Va el Apóstol desjarretado, medio muerto, porque acaba de ser insultado y apedreado por la chusma en la vecina Iconio. Dios guía sus pasos a la casa de una familia judía, compuesta por una anciana venerable, llamada Lois, su hija Eunice y el hijo de ésta, Timoteo: verdaderos israelitas, amantes de la Ley de Moisés, a los que, ya al final de su vida, recordará Pablo con emocionada ternura por «la fe sincera que guardaban en sus corazones». La semilla evangélica, sembrada por el Apóstol con su arrebatadora elocuencia, cala pronto en estas almas sencillas, abiertas con franqueza de corazón a la verdad. Los tres abrazan con entusiasmo la doctrina de Jesús y reciben el Bautismo. Aquel hogar sería el núcleo de la futura comunidad cristiana de Listra. Así lo esperaba el Santo que, al ser nuevamente arrojado y perseguido por los judíos venidos de Iconio y Antioquía, marchaba de la Ciudad bendiciendo a Dios...

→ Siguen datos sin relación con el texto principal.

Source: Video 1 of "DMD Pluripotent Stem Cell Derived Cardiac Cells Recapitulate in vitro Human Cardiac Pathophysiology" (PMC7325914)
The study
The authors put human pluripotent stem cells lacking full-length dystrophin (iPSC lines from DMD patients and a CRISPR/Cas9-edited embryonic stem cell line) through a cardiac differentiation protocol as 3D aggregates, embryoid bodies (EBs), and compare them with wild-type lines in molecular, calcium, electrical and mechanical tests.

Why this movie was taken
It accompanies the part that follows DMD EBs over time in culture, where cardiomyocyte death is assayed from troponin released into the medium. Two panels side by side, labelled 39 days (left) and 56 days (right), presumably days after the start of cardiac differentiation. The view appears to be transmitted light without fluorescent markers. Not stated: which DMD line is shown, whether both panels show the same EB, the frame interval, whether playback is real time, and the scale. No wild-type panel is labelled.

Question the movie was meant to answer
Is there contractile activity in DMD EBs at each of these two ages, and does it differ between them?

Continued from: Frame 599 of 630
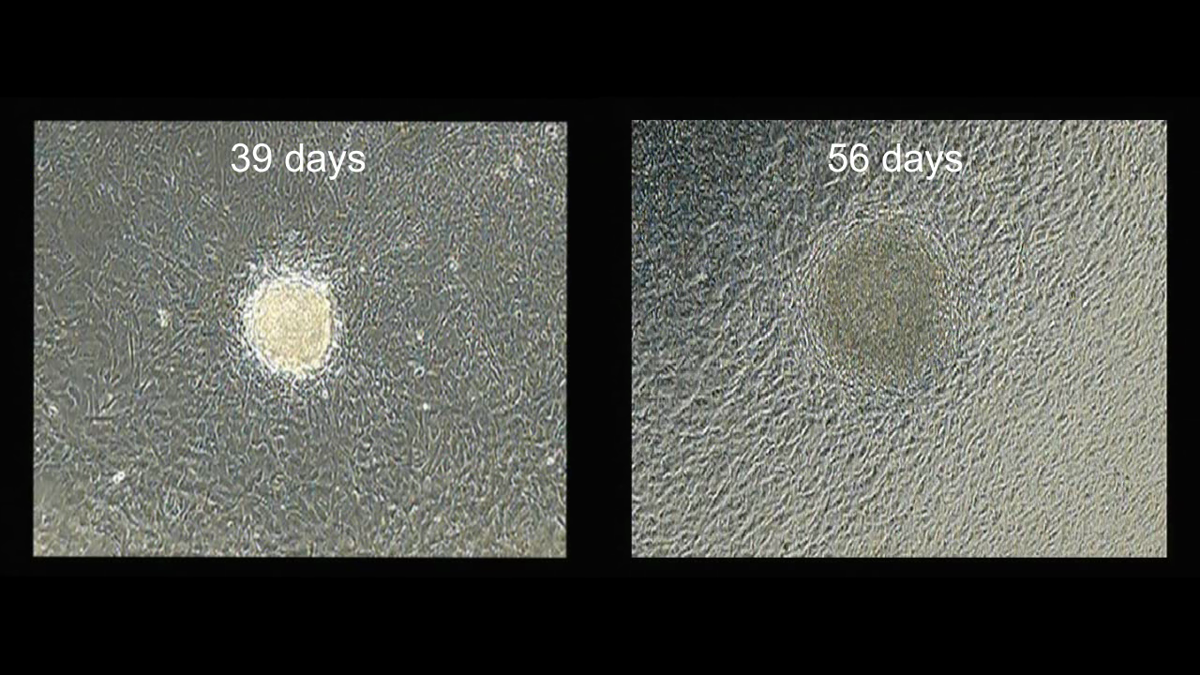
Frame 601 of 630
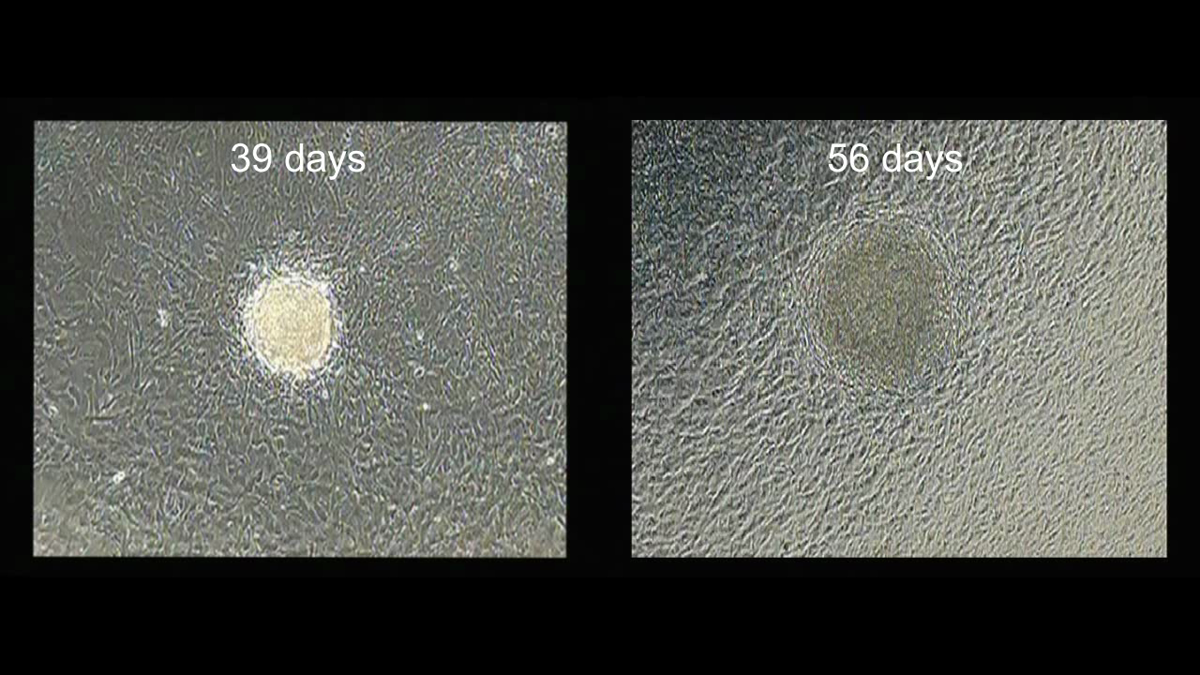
Neither EB contracts over these two frames. At 39 days, the mound's flank keeps its distance from the rounded cell and the small bright cells beyond it, and the elongated cells between them are not drawn inward. Fine texture changes all at once across both cultures without displacing any tissue, so this is a video-encoding refresh. The clearer lower edge of the 56-day core comes with no inward movement of the rim.

The interval is less than a tenth of a second if playback is real time, too brief to say anything new about beat rate. At 39 days it falls in the rest that follows a completed beat; at 56 days it extends the long pause since the EB's one contraction.

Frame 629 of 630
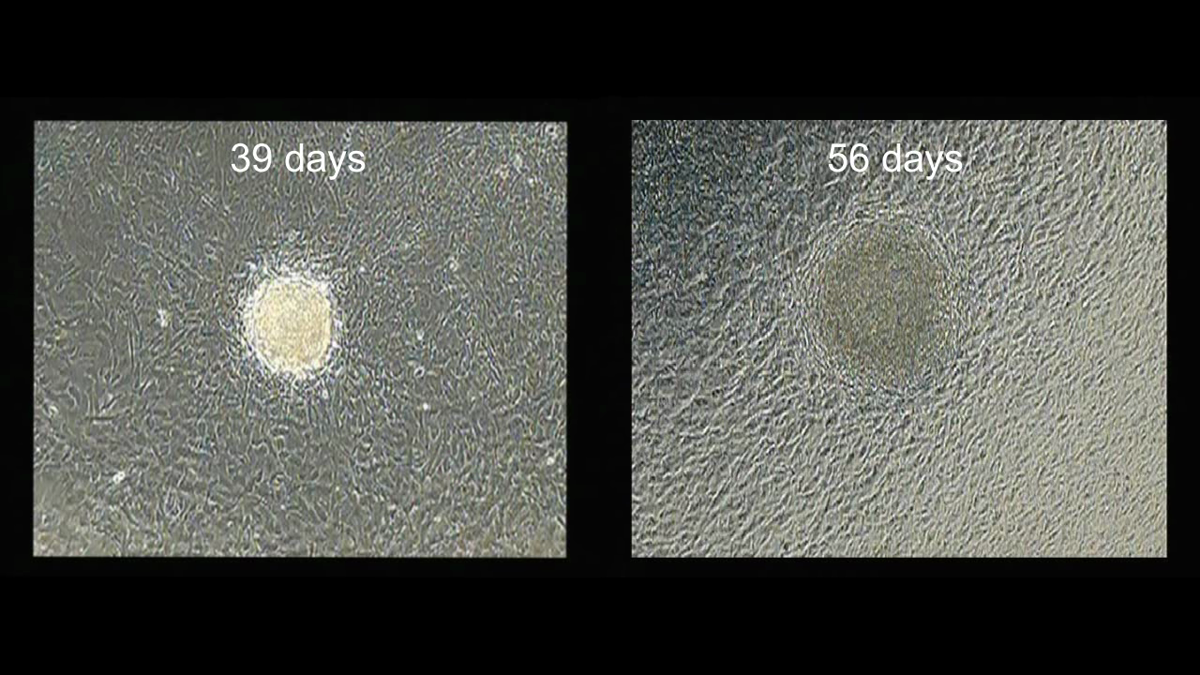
Both EBs rest to the end of the movie. At 39 days, the elongated cells running toward the mound, the small bright cluster and the rounded pair hold their positions, and the mound keeps its relaxed outline, as expected in a pause that began only about 50 frames before the end. At 56 days, the rim and surrounding bands stay in place.

Over the whole movie, both ages show contractile activity. The 39-day EB made three complete, similar, small beats at nearly even spacing, after what was probably the end of another. The 56-day EB made a single contraction, about five times larger relative to its own size and strong enough to drag the surrounding sheet, then stayed quiet for more than 460 frames. The older EB thus still holds enough living, coupled cardiomyocytes to squeeze the whole aggregate, but it is excited less often in this recording. Age, a different EB, the number of cardiomyocytes or chance irregularity could all explain that. Without a wild-type EB or a calcium recording, the movie cannot assign it to loss of dystrophin or to cardiomyocyte death.

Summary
In EBs, cardiomyocytes beat when pacemaker depolarisation spreads through gap junctions, calcium activates myosin, and coupled cells shorten together. Loss of dystrophin weakens the link between actin, membrane and matrix, so repeated shortening can injure these cells. Here both EBs stayed attached and both contracted, with long rests between. The 39-day EB made three complete beats, starting near frames 151, 357 and 552, and was probably finishing another when the movie opened. Each narrowed the mound by only about one percent of its radius, mostly along one flank, held for ten or more frames and relaxed, lasting 22 to 26 frames in all (just under a second, if playback is real time at 25 to 30 frames per second). The crowded margin absorbed the movement. The 56-day EB contracted once, from about frame 139. It was tightest near frames 147 to 151 and had lost about 90 percent of its shortening by frame 169. Its margin drew in by roughly five percent of its radius and pulled the surrounding sheet inward. It was then still to the end.

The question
The movie answers the first part: contractile activity is present in these DMD EBs at both 39 and 56 days. The two differ in this recording. At 39 days the beats are small, alike and nearly regular, about 195 to 205 frames apart, or seven to nine per minute at an ordinary video rate. At 56 days there is one beat in 630 frames, larger relative to the EB's own size, with more than 460 quiet frames after it. This does not show that contractility grows or that rhythm fails with age: there is one EB and one 56-day event, the scale, true frame rate and identity of the EBs are unstated, and optics differ between panels. Activity at 56 days shows that not all cardiomyocytes have died, but nothing here measures death or ties slow beating to dystrophin loss.

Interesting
First, the 56-day contraction pulls the attached sheet in from all sides, fading with distance, whereas the 39-day beats are lost within the mound's margin. More contracting cells, or tighter attachment to a denser sheet, might explain this. I am confident of the movement, not its cause; traction-force mapping plus troponin and collagen staining would test it.

Second, both EBs fire slowly. Cardiomyocytes from two other DMD patients fired at about 18 to 22 beats per minute against 47 in controls, with prolonged action potentials [PMC6378185], so slow pacing and the long 39-day plateau could share that basis. My confidence is low without a wild-type EB and a known frame rate. Long recordings with voltage or calcium imaging in mutant and wild-type EBs, with and without pacing, would test it.

Third, the three 39-day beats move the same flank each time. A fixed cluster of cardiomyocytes there is likely, but softer tissue on that side could do the same; confidence is moderate. Calcium imaging followed by troponin staining of the same EB would separate these.

Un lustro después vuelve Pablo a Listra y se encuentra con un cuadro sorprendente: el germen por él plantado ha prosperado prodigiosamente en número y fervor; y el alma de todo ha sido Timoteo, joven de veinticinco años, pero «transformado en hombre perfecto y constituido en la plenitud de Cristo». Esto sobrepasa sus más ambiciosas esperanzas. Ansioso de asociarlo al ministerio del apostolado, se informa bien de su vida y actividades, recogiendo los más encendidos elogios, tanto en Listra como en Iconio y Derbe. Presintiendo que el Señor «va a devolverle con Timoteo lo que le quitara con Bernabé», le lanza la atrevida proposición, que el joven acepta con clara alegría, con espontánea docilidad. El Colegio presbiterial le impone las manos, y sobre él desciende el espíritu de Jesús, «espíritu de fortaleza, de amor y de sabiduría».

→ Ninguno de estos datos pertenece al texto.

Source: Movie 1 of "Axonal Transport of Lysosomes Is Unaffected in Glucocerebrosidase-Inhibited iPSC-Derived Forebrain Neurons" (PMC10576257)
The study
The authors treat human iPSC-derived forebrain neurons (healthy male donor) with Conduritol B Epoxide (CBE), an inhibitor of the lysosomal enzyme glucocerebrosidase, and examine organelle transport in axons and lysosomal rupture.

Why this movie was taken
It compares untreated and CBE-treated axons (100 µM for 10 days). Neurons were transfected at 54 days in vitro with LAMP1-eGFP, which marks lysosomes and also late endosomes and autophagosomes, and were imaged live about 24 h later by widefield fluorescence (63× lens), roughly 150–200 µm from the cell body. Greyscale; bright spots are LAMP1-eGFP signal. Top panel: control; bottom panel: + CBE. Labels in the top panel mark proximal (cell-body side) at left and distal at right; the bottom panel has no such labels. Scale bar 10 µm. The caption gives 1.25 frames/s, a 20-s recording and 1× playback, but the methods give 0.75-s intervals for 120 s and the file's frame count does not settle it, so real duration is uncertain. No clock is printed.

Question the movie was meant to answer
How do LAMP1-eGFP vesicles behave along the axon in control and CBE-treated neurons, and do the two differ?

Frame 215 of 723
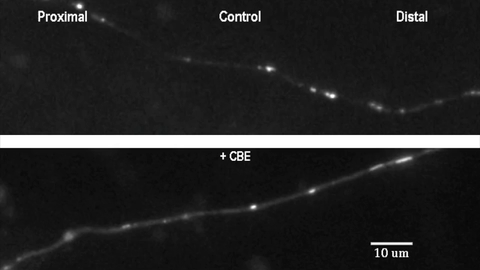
Each panel shows a stretch of one human forebrain axon, a thin process that must keep its membrane turnover supplied over long distances. LAMP1-eGFP sits in the limiting membrane of lysosomes, late endosomes and autophagosome-derived organelles, so each spot is one such carrier or an unresolved group. In axons generally, microtubules point their plus ends distally; kinesins carry these organelles outward and dynein returns them toward the soma, where most degradation is completed. CBE blocks glucocerebrosidase, so glucosylceramide should build up in lysosomes; the experiment asks whether ten days of this alters their traffic.

At this moment both axons carry LAMP1 organelles along their length. The control axon holds discrete puncta, several paired or clustered in its middle and distal part, with long, nearly empty stretches between. The CBE axon has compact spots plus two streaks several micrometres long, which could be tubular organelles, rows of vesicles or carriers that moved during the exposure. Its shaft also glows more continuously, perhaps from LAMP1 in the plasma membrane or small unresolved carriers, though expression differs between transfected cells. A single frame cannot show which organelles are moving, and the CBE axon's polarity is unlabelled, so no transport defect can be inferred yet.

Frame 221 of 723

Y ya desde este momento la carrera de ambos se confunde, porque Timoteo acompaña a Pablo a todas partes, convertido en su propia sombra, o —dicho con palabra del Apóstol— en «su verdadero hijo, su hijo amantísimo y fiel en el Señor, partícipe de su espíritu, su alma misma, su otro yo, su hermano, su colaborador, el esclavo de Jesucristo, el ministro de Dios, el imitador perfecto de sus virtudes apostólicas, el iniciador de su método misional». El maestro es el amor ardiente, el celo insaciable, el corazón audaz para quien el mundo resulta estrecho; el discípulo, todo lo contrario: tímido, impresionable, reservado; pero dócil, sincero y fiel, y capacitado, por su pureza y elevación de miras, para comprender al Apóstol y adaptarse al ritmo de su actividad pasmosa. Juntos constituirán, completándose, el tipo perfecto, ideal, de apóstol.

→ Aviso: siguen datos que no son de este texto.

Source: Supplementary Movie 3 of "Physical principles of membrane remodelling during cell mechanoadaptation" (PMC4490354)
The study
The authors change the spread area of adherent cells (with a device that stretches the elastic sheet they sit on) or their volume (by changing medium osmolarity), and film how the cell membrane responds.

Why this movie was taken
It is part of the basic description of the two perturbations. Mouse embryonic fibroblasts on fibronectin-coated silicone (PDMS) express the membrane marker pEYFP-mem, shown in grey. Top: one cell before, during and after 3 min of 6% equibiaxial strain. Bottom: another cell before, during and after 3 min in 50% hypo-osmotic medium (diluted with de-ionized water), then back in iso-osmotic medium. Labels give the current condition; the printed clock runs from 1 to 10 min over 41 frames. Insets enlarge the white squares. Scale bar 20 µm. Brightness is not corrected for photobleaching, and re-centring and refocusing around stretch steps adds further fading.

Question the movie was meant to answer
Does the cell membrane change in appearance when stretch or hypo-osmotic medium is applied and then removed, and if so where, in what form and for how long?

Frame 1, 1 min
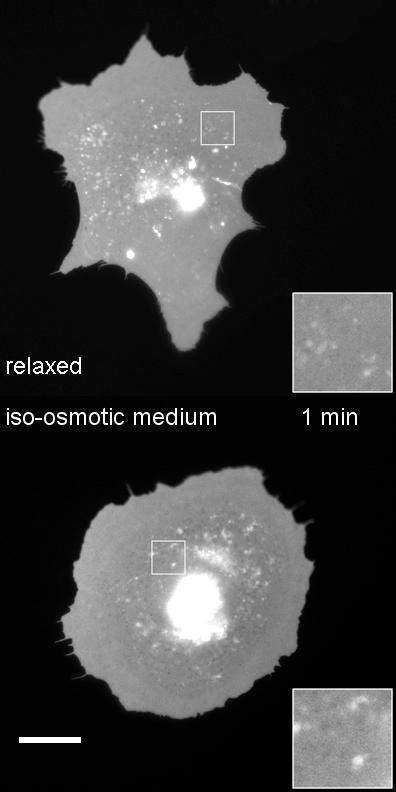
These two fibroblasts are at rest, each holding a plasma membrane fitted to its current footprint and volume. The bilayer is fluid but barely extensible, tolerating only a few percent area strain before it ruptures. It is tethered to an actin cortex and, through integrin adhesions, to fibronectin on the silicone. Cells therefore buffer area changes with folds, ruffles, caveolae and vesicle traffic. A 6% equibiaxial stretch adds about 12% to the adherent area, while halving osmolarity draws water in and swells the cell; removing either should leave membrane or fluid to be accommodated. The experiment asks where that excess goes.

The pEYFP-mem signal is nearly even across both thin, spread lamellae, suggesting a membrane without large folds or invaginations at this resolution. Concave edges between pointed corners in the upper cell suggest contractile tension carried between adhesions, whereas the lower cell is spread more radially; both bear fine spikes, probably filopodia or retraction fibres. The saturated mass near each cell centre is probably Golgi and recycling membrane, since lipid-anchored probes also label these, and the scattered puncta are probably endosomes or other carriers. Puncta already appear in both insets, so any response must be distinguished from this baseline.

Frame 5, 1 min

La primera providencia de San Pablo —¡qué amplitud de criterio, qué fina diplomacia!— es la de circuncidar a Timoteo, para que pueda hablar en la sinagoga y predicar a los israelitas, por ser éste de matrimonio mixto. Solventada esta dificultad, comienzan sus andanzas misioneras en gran escala, colaborando con el Apóstol en la fundación de las principales Iglesias de Asia y Grecia, haciendo para con él de enfermero, confidente y secretario, y soportando a su lado, siempre alegre, las duras pruebas de la predicación. En Filipos, los refractarios judíos encarcelan a Pablo, que es liberado milagrosamente; pero tiene que huir de la Ciudad. Timoteo queda al frente de aquella comunidad fervorosa. Esta prueba de confianza se repite en Tesalónica y Corinto. Sin embargo, las ausencias son esporádicas y breves, forzadas por necesidades ineludibles, pues a ninguno le sufre el corazón una separación prolongada. Además, Timoteo, por su carácter, necesita el incentivo de un alma de fuego como la del Apóstol. Éste vé en su amado discípulo el báculo de su ancianidad, el hijo fiel que le sirve siempre con afectuosa e incansable ternura. «No hay nadie —dice— que esté tan unido a mí de corazón y de espíritu».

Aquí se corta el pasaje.